### Task goal
In exact form, please repeat the records from their opening line down to the line with "It is one of", including that line.

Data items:
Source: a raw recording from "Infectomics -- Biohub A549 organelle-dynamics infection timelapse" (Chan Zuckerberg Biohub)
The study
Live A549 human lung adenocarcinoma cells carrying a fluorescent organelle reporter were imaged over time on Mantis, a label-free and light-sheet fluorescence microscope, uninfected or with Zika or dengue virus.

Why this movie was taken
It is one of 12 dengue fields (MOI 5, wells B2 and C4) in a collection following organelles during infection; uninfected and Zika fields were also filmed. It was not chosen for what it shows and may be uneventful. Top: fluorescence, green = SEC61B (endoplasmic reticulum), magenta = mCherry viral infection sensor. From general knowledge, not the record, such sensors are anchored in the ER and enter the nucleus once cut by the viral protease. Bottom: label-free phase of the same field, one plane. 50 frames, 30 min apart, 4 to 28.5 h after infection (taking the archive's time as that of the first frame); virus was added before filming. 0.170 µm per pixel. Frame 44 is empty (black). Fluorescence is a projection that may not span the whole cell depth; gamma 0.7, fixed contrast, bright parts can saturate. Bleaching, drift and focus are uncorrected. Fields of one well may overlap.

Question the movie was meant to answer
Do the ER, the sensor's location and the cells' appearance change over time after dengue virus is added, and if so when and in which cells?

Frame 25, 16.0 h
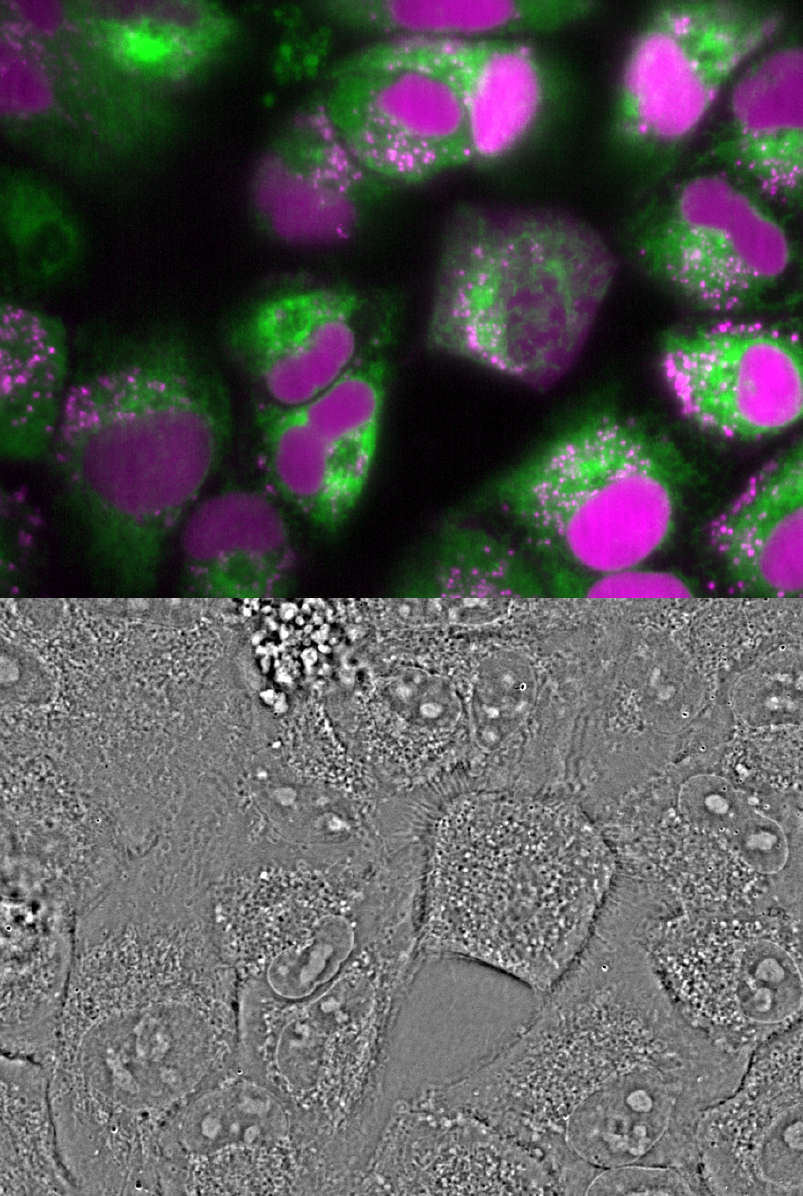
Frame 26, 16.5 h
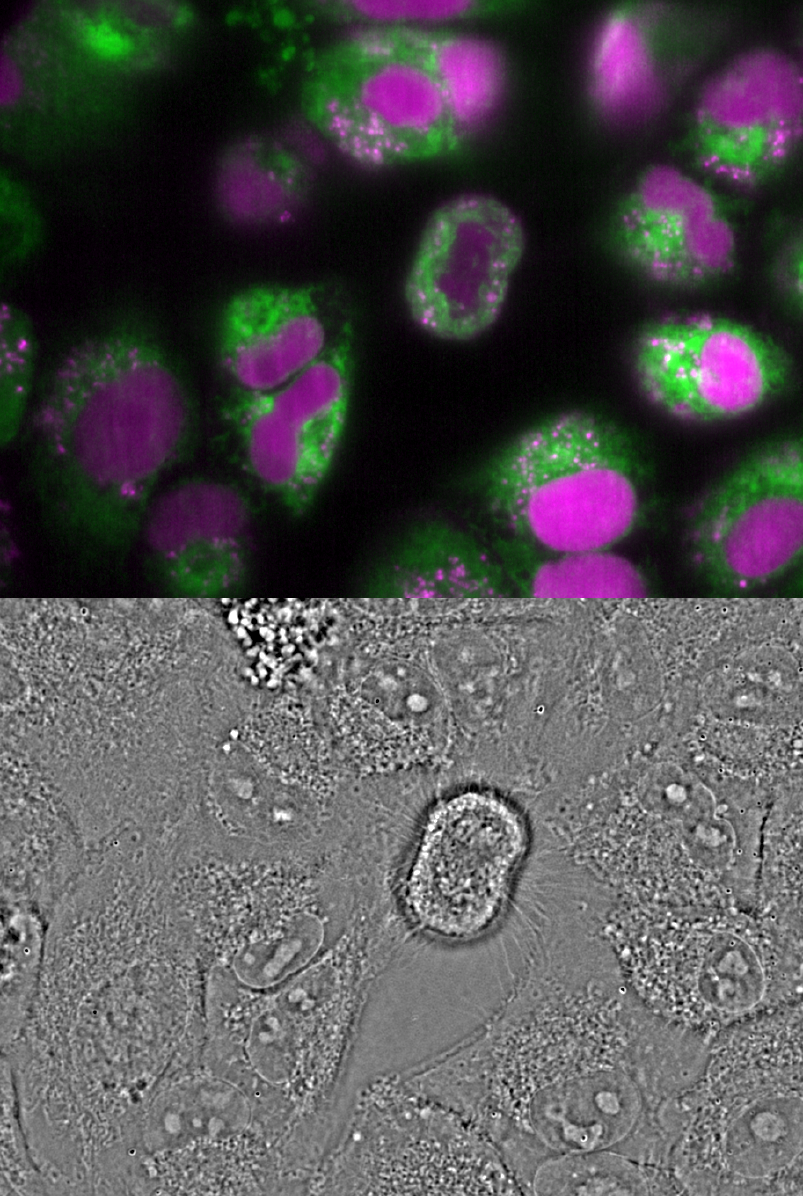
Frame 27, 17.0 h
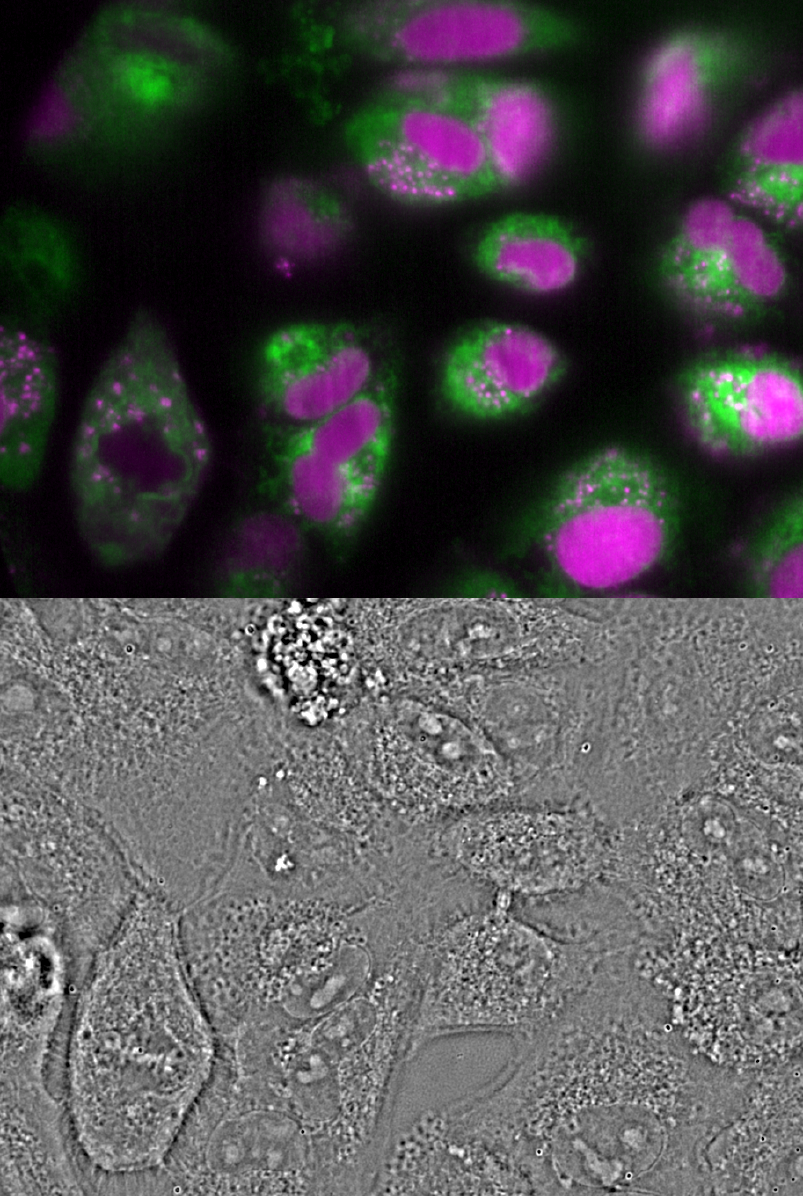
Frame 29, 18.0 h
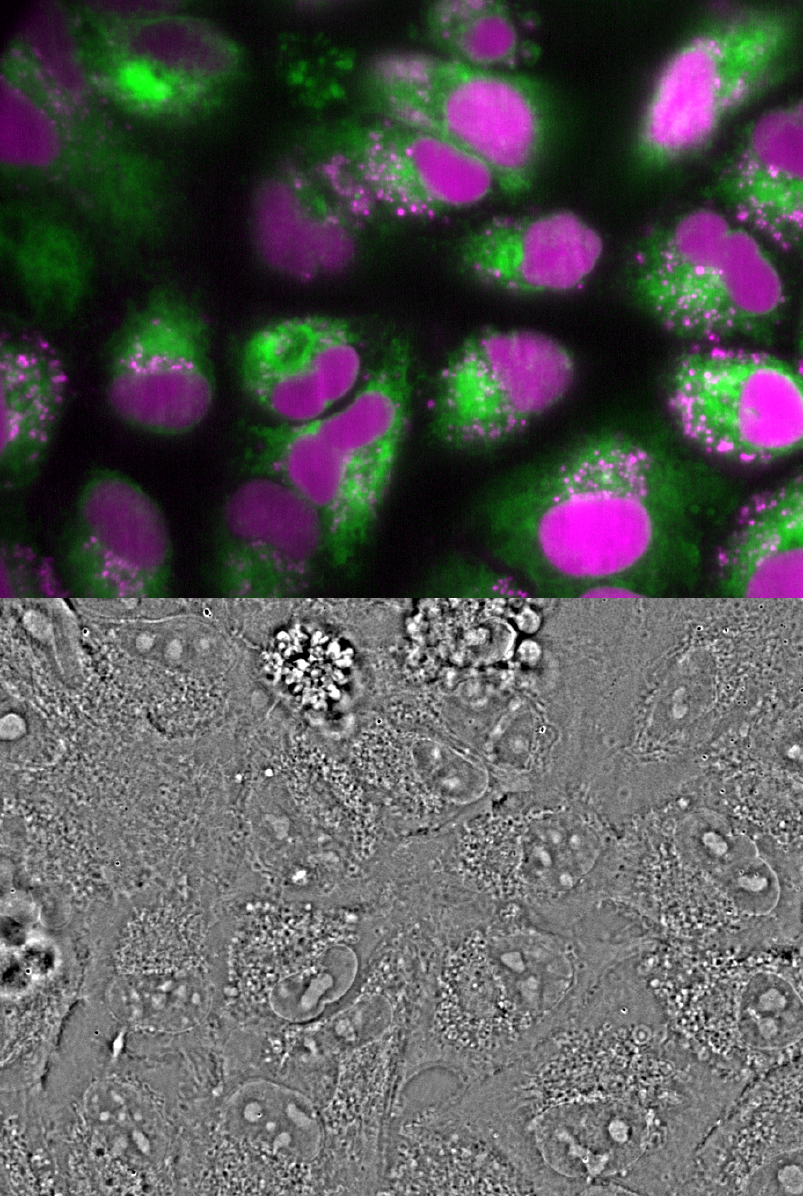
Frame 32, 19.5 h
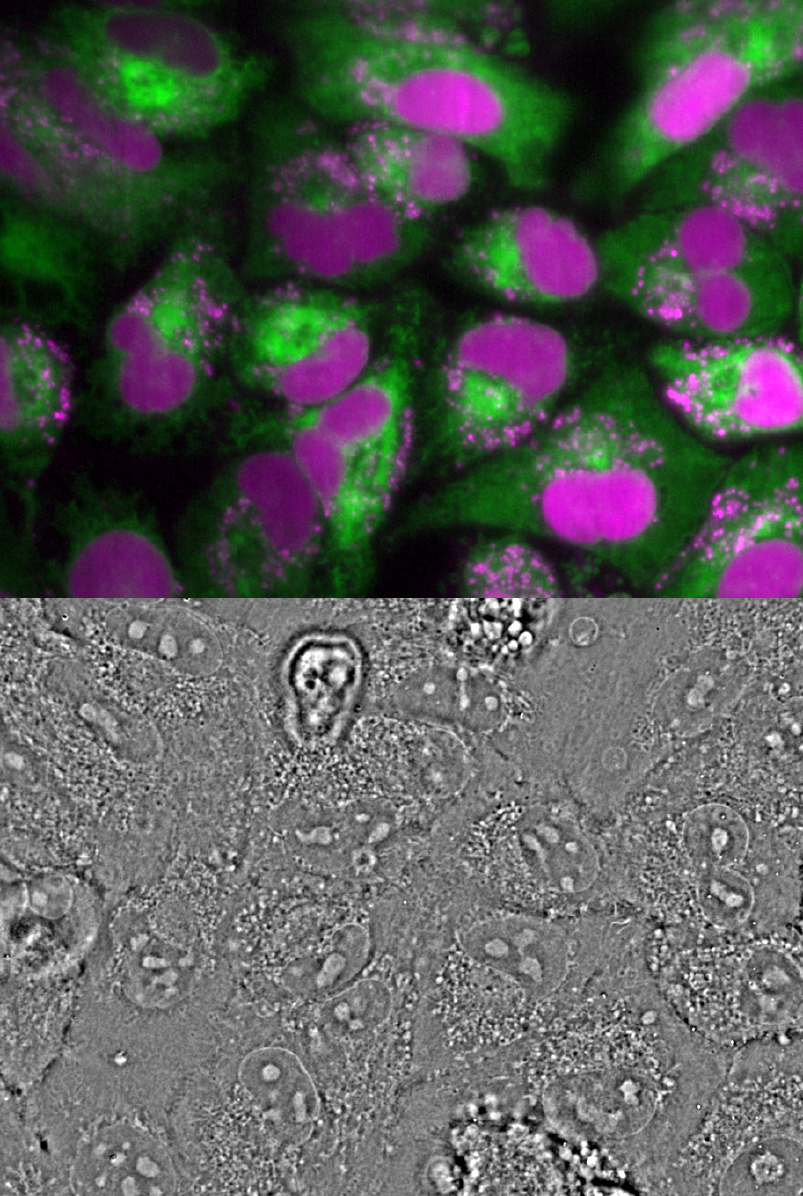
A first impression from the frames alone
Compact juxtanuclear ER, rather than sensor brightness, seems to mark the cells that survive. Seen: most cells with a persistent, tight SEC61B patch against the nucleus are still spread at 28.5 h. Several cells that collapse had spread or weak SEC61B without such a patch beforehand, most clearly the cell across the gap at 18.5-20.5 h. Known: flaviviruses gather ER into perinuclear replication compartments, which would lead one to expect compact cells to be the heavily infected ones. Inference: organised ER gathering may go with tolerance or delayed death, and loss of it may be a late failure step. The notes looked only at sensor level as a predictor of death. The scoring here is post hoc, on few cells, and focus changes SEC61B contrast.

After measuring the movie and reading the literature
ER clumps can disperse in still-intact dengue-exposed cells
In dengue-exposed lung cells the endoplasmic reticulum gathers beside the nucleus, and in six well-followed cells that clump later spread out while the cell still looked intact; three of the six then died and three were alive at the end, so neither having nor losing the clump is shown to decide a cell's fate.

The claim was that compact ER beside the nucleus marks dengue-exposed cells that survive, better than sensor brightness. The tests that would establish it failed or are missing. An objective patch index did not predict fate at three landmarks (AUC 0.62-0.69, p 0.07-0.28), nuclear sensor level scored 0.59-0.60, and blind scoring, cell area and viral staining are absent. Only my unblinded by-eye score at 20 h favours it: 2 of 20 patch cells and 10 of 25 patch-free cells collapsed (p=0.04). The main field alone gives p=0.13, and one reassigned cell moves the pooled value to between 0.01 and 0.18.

### Completed task
Source: a raw recording from "Infectomics -- Biohub A549 organelle-dynamics infection timelapse" (Chan Zuckerberg Biohub)
The study
Live A549 human lung adenocarcinoma cells carrying a fluorescent organelle reporter were imaged over time on Mantis, a label-free and light-sheet fluorescence microscope, uninfected or with Zika or dengue virus.

Why this movie was taken
It is one of 12 dengue fields (MOI 5, wells B2 and C4) in a collection following organelles during infection; uninfected and Zika fields were also filmed. It was not chosen for what it shows and may be uneventful. Top: fluorescence, green = SEC61B (endoplasmic reticulum), magenta = mCherry viral infection sensor. From general knowledge, not the record, such sensors are anchored in the ER and enter the nucleus once cut by the viral protease. Bottom: label-free phase of the same field, one plane. 50 frames, 30 min apart, 4 to 28.5 h after infection (taking the archive's time as that of the first frame); virus was added before filming. 0.170 µm per pixel. Frame 44 is empty (black). Fluorescence is a projection that may not span the whole cell depth; gamma 0.7, fixed contrast, bright parts can saturate. Bleaching, drift and focus are uncorrected. Fields of one well may overlap.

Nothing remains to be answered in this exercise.